KataCon 2020: Billy Taylor on Key Actions

Key Actions vs. Key (Performance) Indicators

Billy Taylor – Photo by Michele Butcher / Lean Frontiers

Another concept Billy brought out in his presentation was the difference between what he calls “Key Actions” (KA) and “Key Indicators” (KI) – often called Key Performance Indicators (KPI).

He actually introduced me (and a couple of other attendees) to the concept the previous evening. (Did I mention that a lot of the rich discussion took place in the lobby bar?)

We use the concept in Toyota Kata, we call them the “process metric” and the “performance metric” but I think Billy’s explanation offers more clarity than I have been able to pull off in the past.

He also ties it back into “what we must practice” to get the outcome we want.

In short, I look at the outcomes (the performance) I want, then ask “What actions, if they were carried out consistently, would give me this performance?” Those are the things that must be tracked, improved, and practiced.

I kind of addressed this concept a few years ago in Delivering the Patient Satisfaction Experience. But I’d like to focus in a little better.

Continuing on the health care theme, a key performance indicator is “hospital acquired infections” – getting sick in the hospital. Everyone agrees that this metric should be as low as possible, ideally zero.

But just tracking the “hospital acquired infections” isn’t going to nudge the needle much. There may be periods when there are improvements if there is emphasis, but year on year these things tend to be frustratingly steady over the long run.

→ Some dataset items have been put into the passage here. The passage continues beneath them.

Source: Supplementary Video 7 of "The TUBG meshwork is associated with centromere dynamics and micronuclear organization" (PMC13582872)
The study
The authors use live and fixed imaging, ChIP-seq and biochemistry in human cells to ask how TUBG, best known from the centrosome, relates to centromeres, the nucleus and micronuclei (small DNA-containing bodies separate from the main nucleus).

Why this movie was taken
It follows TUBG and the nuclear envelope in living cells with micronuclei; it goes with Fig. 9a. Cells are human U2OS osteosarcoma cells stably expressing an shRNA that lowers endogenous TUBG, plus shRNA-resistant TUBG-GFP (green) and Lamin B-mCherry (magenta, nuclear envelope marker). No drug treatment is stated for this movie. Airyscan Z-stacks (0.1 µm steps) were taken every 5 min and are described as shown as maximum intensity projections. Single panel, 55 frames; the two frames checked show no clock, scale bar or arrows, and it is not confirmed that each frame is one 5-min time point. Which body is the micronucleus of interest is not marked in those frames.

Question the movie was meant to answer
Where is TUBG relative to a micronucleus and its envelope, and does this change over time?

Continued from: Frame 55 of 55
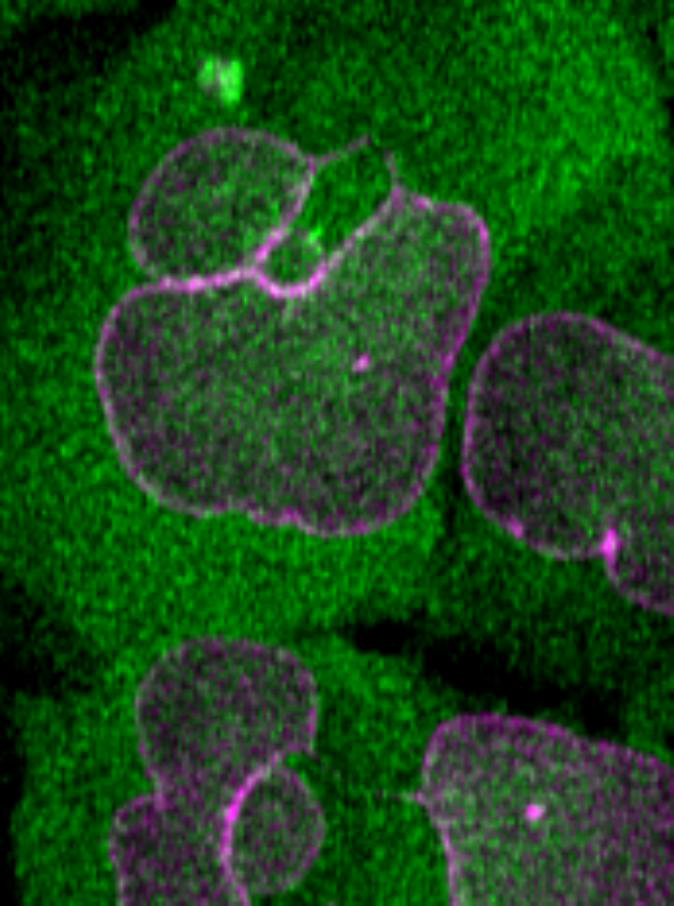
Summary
Lamin B-lined envelopes keep the nuclear compartments of these cells distinct while mechanical forces reshape them. TUBG is mostly cytoplasmic, with a weaker, grainy nuclear pool and bright foci that are probably centrosomes. Times assume 5 min per frame, which is unconfirmed.

A rounded neighbour with dispersed Lamin B cleaved in two at 20 to 25 min (frames 5 and 6), and both daughters had rimmed nuclei by 30 to 35 min (frames 7 and 8). In the central cell, the lobed and kidney-shaped nuclei repeatedly pressed together. From 110 min (frame 23) their Lamin B-dense partition opened, and by 175 min (frame 36) they shared one nucleoplasm in view, more likely lobes unfolding than true fusion.

The first micronucleus stayed wedged against the main nucleus, its ring present to the end. The second was a thinly ringed body with about 0.6 to 0.7 of cytoplasmic TUBG until 190 min (frame 39). TUBG entered at 195 min (frame 40), reached 1.8 times the cytoplasmic level by 200 min and more than twice by 205 min (frame 42). Its Lamin B ring could still be seen to 220 min (frame 45), then broke into patches. It detached from the small nucleus by 235 min and kept its TUBG to 270 min (frame 55), probably after its envelope barrier failed.

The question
The movie answers this largely by description. Inside the ringed first micronucleus TUBG stays at or slightly above the nuclear level (about 1.0 to 1.4 times); a bright focus sits beside it from about frame 22 and shifts around its edge without filling it. The second body changes: ringed and below cytoplasmic TUBG to frame 39, TUBG-rich within a visible Lamin B ring in frames 40 to 45, then TUBG-rich with patchy Lamin B to frame 55. TUBG filling therefore came before visible loss of the lamina ring, but in one body only. This fits a local break in the membrane, followed by collapse of the lamina around retained contents. Whether TUBG contributes to that collapse or merely marks it cannot be told. Lamin B does not report membrane integrity, there is no DNA marker, and the images resemble single sections rather than projections, so rupture remains inferred.

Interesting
1. TUBG fills the second body while its Lamin B ring persists for about 25 min (frames 40 to 45). A lamina-retaining membrane break is the simplest reading, and a sudden gain of import or binding inside an intact envelope is the main alternative. Confidence in the order is high, in the mechanism moderate. An NLS reporter, cGAS and a DNA dye imaged together would separate these.

2. The central cell keeps a space between its nuclei, bordered by a thin Lamin B strand, from frame 1 to 55. It starts poorer in TUBG than most of the cytoplasm but matches or exceeds nearby cytoplasm by about frames 41 to 44. It never shows nucleoplasmic Lamin B, so enclosed cytoplasm is favoured over a defective nucleus. Confidence is moderate. Electron tomography, or NLS and ER reporters with a DNA dye, would test this.

3. The partition between the two large nuclei opens from its micronucleus end (frames 23 to 36). It could be an unfolding lobe or, less likely, nuclear fusion. Confidence that they share nucleoplasm in view is high; confidence in the mechanism is moderate. Full Z-stacks and photoactivating a nuclear protein in one lobe beforehand would test for prior continuity.

4. In the bottom cell, the separated nuclei have pointed tips joined by a faint beaded Lamin B thread, most continuous in frames 53 and 54; in frame 55 pieces remain at both ends. It may be a chromatin-containing bridge; confidence is moderate. DNA and BAF labelling, plus laser cutting to look for recoil, would test this.

If I ask “What behaviors, what actions, should we take to diminish opportunities for these infections?” then one thing pops right up on top: Anyone interacting with a patient must wash (or sanitize) their hands before doing so. Every. Single. Time. That action alone would have a dramatic and measurable impact.

It is so important that some systems have automated tracking to ensure compliance with this simple rule. (It is amazing to me that, in general, some of the worst offenders are physicians, but that is a rant for another day.)

Key Action: Wash your hands. Key Indicator: Hospital Acquired Infections.

OK – what about industry?

“Our machine downtime is too high. We need to improve our availability.” Key Indicator, but not directly actionable. What actions, if we take them consistently, do we believe are critical to reliable equipment?

Now we can track those. What are the critical-to-reliability things that must be checked every shift? Are they checked? How do you know? Do you track misses?

How about your preventative maintenance schedule?

Is the machine in configuration? Or are there improvised repairs in place? Why?

These are behaviors, actions, that relate directly to the availability of the equipment.

Together, they form a hypothesis: “If we carry out these actions (and know we did), then we predict this KPI will improve.” For this to work, though, we have to test whether or not the actions were carried out AND test whether or not the KPI needle moves over time.

One thing I would add: Focus on what people should do. Not so much on things they should not do. It is a lot easier to get a new habit into place than it is to stamp out an existing one. Working to replace an undesired action with a desired action is a lot easier as well.

The things that keep people from carrying out the Key Actions are obstacles. Now we can engage the Improvement Kata process and get to work.

TWI comes into play as well. “Are we carrying out the actions as we should?” It is all to easy to tell someone to do something and assume they know how, or assume that the way they do it is the way you have in mind. Trust, then verify.